[Records contained in a dataset]

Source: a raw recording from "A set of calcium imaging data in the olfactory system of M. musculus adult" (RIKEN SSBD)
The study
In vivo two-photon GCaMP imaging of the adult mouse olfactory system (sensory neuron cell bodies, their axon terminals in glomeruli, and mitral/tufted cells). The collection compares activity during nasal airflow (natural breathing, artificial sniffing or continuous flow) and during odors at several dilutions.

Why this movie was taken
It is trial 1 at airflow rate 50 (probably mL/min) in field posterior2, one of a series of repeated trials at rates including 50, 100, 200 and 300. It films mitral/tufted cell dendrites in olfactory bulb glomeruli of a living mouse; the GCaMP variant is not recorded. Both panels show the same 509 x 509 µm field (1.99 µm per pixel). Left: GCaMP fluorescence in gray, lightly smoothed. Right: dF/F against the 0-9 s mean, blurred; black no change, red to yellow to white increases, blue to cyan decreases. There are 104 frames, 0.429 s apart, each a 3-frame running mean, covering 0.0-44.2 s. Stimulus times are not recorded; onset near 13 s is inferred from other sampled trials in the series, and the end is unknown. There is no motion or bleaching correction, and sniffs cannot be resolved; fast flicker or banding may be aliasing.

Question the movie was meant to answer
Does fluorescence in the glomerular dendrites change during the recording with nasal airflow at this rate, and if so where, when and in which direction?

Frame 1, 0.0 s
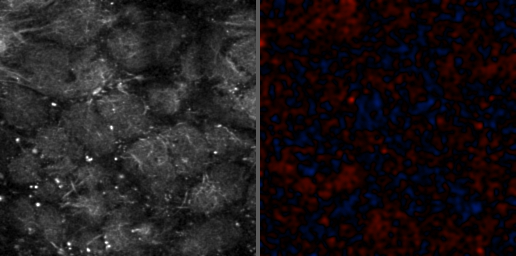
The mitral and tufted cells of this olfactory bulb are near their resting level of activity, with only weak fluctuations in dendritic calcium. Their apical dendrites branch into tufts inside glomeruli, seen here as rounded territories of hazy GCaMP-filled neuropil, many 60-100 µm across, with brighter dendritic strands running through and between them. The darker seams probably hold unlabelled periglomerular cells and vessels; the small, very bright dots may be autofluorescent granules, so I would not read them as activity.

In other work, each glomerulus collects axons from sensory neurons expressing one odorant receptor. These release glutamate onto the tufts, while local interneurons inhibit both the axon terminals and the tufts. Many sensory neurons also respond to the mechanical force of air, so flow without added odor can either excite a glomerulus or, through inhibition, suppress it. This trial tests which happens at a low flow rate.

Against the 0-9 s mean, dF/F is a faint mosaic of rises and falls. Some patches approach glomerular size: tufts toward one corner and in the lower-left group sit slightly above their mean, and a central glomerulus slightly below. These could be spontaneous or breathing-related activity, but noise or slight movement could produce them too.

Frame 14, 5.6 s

Your objective:
Please report every line in the entries above that holds the string "axon".

Task solution:
In vivo two-photon GCaMP imaging of the adult mouse olfactory system (sensory neuron cell bodies, their axon terminals in glomeruli, and mitral/tufted cells). The collection compares activity during nasal airflow (natural breathing, artificial sniffing or continuous flow) and during odors at several dilutions.
In other work, each glomerulus collects axons from sensory neurons expressing one odorant receptor. These release glutamate onto the tufts, while local interneurons inhibit both the axon terminals and the tufts. Many sensory neurons also respond to the mechanical force of air, so flow without added odor can either excite a glomerulus or, through inhibition, suppress it. This trial tests which happens at a low flow rate.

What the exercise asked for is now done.